» **Exercise details**: How many of the lines below hold the word "protection"? Answer only with the number.

+===+

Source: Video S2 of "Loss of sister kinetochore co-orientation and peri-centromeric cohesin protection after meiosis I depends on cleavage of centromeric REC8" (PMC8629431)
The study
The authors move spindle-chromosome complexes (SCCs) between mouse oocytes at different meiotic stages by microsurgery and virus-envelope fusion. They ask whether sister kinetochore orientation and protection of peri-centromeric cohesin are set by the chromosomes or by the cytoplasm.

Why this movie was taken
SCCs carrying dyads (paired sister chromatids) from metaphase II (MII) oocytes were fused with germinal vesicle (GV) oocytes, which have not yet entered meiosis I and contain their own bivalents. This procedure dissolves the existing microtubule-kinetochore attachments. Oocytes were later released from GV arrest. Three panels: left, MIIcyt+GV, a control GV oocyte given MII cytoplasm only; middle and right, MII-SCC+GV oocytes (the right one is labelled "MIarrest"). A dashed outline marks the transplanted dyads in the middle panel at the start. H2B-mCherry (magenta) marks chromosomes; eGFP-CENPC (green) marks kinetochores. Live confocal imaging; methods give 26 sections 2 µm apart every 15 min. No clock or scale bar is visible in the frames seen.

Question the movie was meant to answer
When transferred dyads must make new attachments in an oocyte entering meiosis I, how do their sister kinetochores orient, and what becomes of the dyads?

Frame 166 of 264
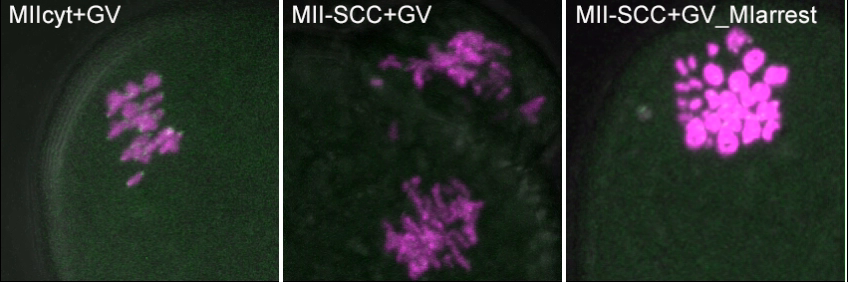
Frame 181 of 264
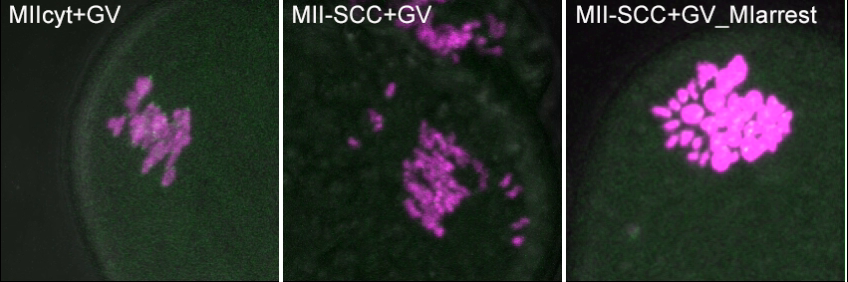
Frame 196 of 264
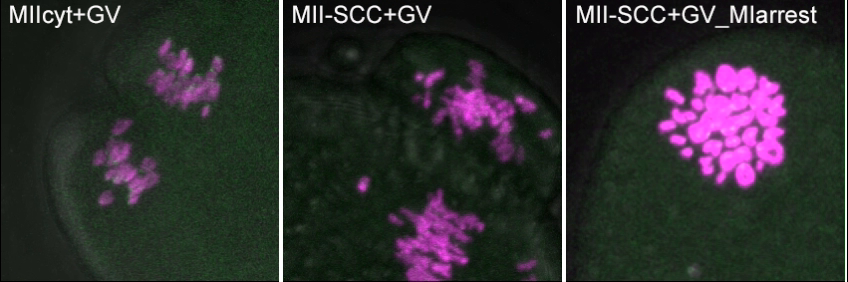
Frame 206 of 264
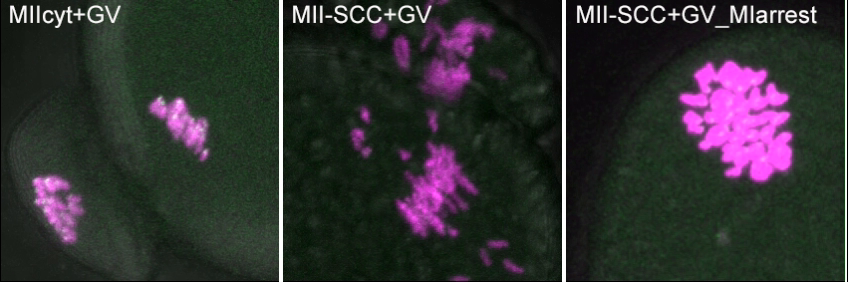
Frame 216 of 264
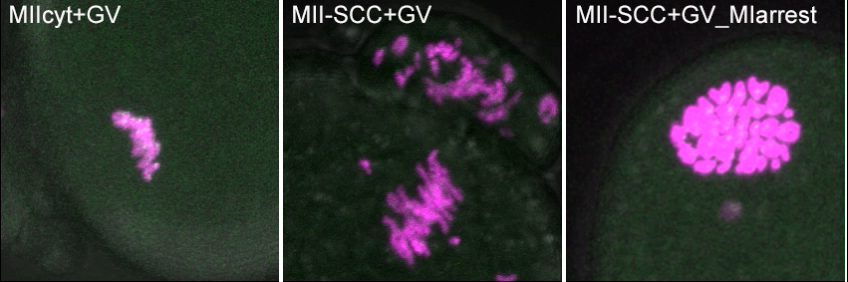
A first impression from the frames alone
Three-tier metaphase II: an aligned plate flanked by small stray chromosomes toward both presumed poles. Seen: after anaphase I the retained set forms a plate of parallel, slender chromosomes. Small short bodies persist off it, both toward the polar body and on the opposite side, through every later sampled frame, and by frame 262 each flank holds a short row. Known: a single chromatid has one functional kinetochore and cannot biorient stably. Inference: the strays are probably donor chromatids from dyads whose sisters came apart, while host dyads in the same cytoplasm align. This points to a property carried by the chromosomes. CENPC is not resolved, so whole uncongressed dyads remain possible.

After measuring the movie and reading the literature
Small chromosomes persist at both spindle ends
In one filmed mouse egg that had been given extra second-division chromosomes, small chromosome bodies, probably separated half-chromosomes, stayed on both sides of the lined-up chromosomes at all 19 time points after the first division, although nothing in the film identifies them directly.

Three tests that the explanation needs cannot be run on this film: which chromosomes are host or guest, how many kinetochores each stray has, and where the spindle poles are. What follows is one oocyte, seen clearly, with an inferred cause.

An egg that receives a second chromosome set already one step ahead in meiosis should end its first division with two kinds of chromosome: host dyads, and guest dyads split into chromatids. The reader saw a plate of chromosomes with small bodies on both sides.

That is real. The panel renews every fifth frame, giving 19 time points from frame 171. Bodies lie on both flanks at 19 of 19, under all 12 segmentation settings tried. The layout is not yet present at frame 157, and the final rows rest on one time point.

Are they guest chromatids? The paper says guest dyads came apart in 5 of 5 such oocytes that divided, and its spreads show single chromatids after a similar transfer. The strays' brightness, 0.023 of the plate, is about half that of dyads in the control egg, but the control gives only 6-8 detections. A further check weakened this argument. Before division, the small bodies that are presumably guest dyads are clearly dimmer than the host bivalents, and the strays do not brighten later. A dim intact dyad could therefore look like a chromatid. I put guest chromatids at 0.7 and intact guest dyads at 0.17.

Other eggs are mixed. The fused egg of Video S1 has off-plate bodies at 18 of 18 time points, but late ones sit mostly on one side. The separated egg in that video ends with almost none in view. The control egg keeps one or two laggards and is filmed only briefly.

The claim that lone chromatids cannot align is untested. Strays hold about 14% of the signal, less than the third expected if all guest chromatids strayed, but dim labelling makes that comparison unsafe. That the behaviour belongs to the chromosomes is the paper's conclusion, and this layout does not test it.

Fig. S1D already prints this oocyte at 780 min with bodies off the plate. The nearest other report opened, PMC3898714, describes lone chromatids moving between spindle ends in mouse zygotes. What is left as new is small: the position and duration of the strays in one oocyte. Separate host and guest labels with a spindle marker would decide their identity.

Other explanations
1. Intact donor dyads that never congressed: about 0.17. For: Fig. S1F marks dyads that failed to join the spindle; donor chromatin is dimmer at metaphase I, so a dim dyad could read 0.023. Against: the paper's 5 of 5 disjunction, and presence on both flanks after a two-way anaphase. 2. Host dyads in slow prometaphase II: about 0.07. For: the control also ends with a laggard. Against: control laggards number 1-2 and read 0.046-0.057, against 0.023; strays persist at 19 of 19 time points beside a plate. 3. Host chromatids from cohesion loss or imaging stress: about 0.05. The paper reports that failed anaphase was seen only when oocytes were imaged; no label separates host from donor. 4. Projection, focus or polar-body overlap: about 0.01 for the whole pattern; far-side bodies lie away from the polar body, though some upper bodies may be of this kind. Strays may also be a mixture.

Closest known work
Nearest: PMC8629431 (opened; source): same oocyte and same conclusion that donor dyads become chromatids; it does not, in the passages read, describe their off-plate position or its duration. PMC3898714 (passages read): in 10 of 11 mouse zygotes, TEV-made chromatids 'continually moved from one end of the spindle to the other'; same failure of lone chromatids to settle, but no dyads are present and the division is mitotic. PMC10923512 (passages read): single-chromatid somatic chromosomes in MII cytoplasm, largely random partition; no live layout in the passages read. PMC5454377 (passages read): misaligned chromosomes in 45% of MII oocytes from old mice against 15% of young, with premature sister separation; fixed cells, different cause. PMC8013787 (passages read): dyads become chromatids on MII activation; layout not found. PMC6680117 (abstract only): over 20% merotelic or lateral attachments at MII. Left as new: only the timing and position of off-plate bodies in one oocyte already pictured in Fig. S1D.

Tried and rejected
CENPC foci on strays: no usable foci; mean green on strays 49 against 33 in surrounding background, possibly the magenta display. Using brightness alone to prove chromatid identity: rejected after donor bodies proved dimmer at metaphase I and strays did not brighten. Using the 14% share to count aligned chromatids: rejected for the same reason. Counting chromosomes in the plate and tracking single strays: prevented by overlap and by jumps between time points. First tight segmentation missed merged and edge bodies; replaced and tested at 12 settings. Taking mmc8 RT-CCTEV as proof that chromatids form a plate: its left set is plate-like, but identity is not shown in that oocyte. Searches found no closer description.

+===+

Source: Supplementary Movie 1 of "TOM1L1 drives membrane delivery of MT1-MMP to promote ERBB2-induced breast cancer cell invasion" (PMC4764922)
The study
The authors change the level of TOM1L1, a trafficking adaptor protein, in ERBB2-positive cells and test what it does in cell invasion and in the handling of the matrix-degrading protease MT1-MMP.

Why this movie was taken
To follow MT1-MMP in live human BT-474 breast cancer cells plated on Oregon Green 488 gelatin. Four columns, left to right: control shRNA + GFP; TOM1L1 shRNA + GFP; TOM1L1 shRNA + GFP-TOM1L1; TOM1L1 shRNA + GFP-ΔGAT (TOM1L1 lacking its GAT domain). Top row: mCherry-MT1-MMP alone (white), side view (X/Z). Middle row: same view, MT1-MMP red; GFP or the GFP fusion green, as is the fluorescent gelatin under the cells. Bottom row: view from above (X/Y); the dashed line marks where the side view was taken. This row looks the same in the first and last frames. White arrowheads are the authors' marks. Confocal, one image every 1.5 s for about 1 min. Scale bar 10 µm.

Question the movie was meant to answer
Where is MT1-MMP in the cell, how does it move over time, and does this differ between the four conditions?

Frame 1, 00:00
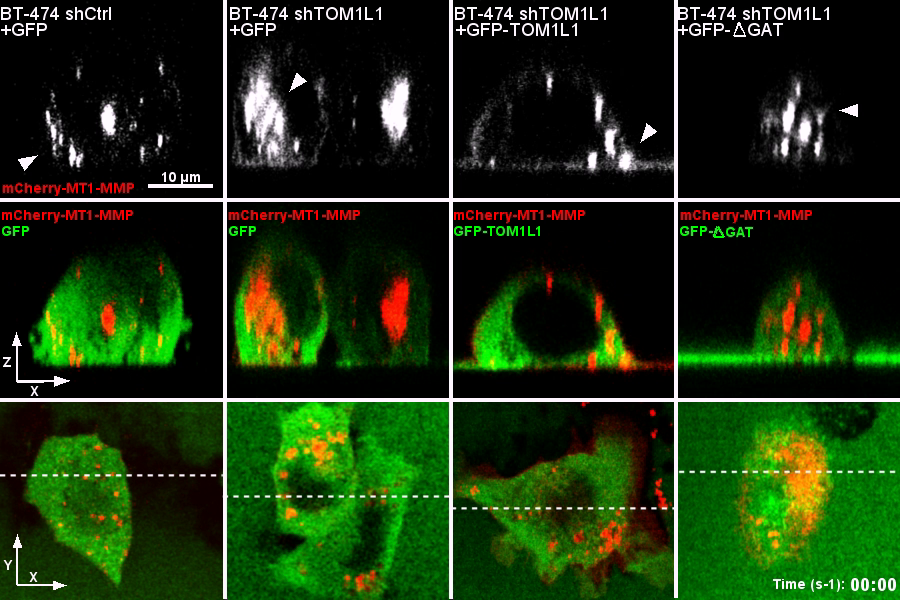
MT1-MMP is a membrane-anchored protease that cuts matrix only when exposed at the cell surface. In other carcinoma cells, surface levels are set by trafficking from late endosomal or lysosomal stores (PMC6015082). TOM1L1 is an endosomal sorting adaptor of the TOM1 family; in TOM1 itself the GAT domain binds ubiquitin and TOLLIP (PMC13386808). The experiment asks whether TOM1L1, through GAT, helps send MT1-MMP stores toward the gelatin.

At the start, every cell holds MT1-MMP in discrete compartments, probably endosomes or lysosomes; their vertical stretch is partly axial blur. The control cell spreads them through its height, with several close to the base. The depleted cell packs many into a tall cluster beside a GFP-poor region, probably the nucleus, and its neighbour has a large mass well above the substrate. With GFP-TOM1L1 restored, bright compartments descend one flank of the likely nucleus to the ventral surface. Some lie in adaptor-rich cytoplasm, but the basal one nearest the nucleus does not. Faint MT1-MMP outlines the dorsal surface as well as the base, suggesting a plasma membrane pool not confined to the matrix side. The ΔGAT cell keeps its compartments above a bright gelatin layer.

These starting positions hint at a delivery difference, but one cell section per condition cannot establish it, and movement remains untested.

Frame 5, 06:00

+===+

» **Answer space**: 2